Your task
Could you output every record below exactly as it appears?

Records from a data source
◆ ◆ ◆ ◆ ◆
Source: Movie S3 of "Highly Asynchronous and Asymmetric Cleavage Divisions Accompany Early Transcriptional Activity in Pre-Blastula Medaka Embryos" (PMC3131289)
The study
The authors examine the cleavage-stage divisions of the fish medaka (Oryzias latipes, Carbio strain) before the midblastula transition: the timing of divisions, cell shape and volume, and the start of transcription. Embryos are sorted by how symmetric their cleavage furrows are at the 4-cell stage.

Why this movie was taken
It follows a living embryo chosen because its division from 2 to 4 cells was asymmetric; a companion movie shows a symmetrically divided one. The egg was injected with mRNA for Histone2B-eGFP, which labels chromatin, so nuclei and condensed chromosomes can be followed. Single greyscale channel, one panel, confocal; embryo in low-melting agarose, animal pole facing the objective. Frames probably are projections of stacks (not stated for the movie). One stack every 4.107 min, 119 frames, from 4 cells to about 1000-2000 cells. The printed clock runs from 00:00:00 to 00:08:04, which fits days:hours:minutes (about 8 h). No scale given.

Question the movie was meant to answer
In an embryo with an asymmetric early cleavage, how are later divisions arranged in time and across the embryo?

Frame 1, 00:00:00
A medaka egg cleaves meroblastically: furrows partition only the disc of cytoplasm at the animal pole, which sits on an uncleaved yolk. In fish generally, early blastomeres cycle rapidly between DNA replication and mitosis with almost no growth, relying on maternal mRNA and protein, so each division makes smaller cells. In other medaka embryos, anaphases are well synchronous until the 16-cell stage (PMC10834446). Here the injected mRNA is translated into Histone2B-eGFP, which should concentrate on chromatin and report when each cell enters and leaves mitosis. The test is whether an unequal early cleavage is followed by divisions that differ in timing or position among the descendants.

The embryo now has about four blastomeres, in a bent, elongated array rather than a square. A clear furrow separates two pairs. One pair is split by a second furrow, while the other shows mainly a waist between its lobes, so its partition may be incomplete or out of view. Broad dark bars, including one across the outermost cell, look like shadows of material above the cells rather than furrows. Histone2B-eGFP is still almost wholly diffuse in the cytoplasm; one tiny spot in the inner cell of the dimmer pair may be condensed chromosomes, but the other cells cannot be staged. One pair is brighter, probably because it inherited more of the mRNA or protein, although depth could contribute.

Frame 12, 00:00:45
◆ ◆ ◆ ◆ ◆
Worked solution
Source: Movie S3 of "Highly Asynchronous and Asymmetric Cleavage Divisions Accompany Early Transcriptional Activity in Pre-Blastula Medaka Embryos" (PMC3131289)
The study
The authors examine the cleavage-stage divisions of the fish medaka (Oryzias latipes, Carbio strain) before the midblastula transition: the timing of divisions, cell shape and volume, and the start of transcription. Embryos are sorted by how symmetric their cleavage furrows are at the 4-cell stage.

Why this movie was taken
It follows a living embryo chosen because its division from 2 to 4 cells was asymmetric; a companion movie shows a symmetrically divided one. The egg was injected with mRNA for Histone2B-eGFP, which labels chromatin, so nuclei and condensed chromosomes can be followed. Single greyscale channel, one panel, confocal; embryo in low-melting agarose, animal pole facing the objective. Frames probably are projections of stacks (not stated for the movie). One stack every 4.107 min, 119 frames, from 4 cells to about 1000-2000 cells. The printed clock runs from 00:00:00 to 00:08:04, which fits days:hours:minutes (about 8 h). No scale given.

Question the movie was meant to answer
In an embryo with an asymmetric early cleavage, how are later divisions arranged in time and across the embryo?

Frame 1, 00:00:00
A medaka egg cleaves meroblastically: furrows partition only the disc of cytoplasm at the animal pole, which sits on an uncleaved yolk. In fish generally, early blastomeres cycle rapidly between DNA replication and mitosis with almost no growth, relying on maternal mRNA and protein, so each division makes smaller cells. In other medaka embryos, anaphases are well synchronous until the 16-cell stage (PMC10834446). Here the injected mRNA is translated into Histone2B-eGFP, which should concentrate on chromatin and report when each cell enters and leaves mitosis. The test is whether an unequal early cleavage is followed by divisions that differ in timing or position among the descendants.

The embryo now has about four blastomeres, in a bent, elongated array rather than a square. A clear furrow separates two pairs. One pair is split by a second furrow, while the other shows mainly a waist between its lobes, so its partition may be incomplete or out of view. Broad dark bars, including one across the outermost cell, look like shadows of material above the cells rather than furrows. Histone2B-eGFP is still almost wholly diffuse in the cytoplasm; one tiny spot in the inner cell of the dimmer pair may be condensed chromosomes, but the other cells cannot be staged. One pair is brighter, probably because it inherited more of the mRNA or protein, although depth could contribute.

Frame 12, 00:00:45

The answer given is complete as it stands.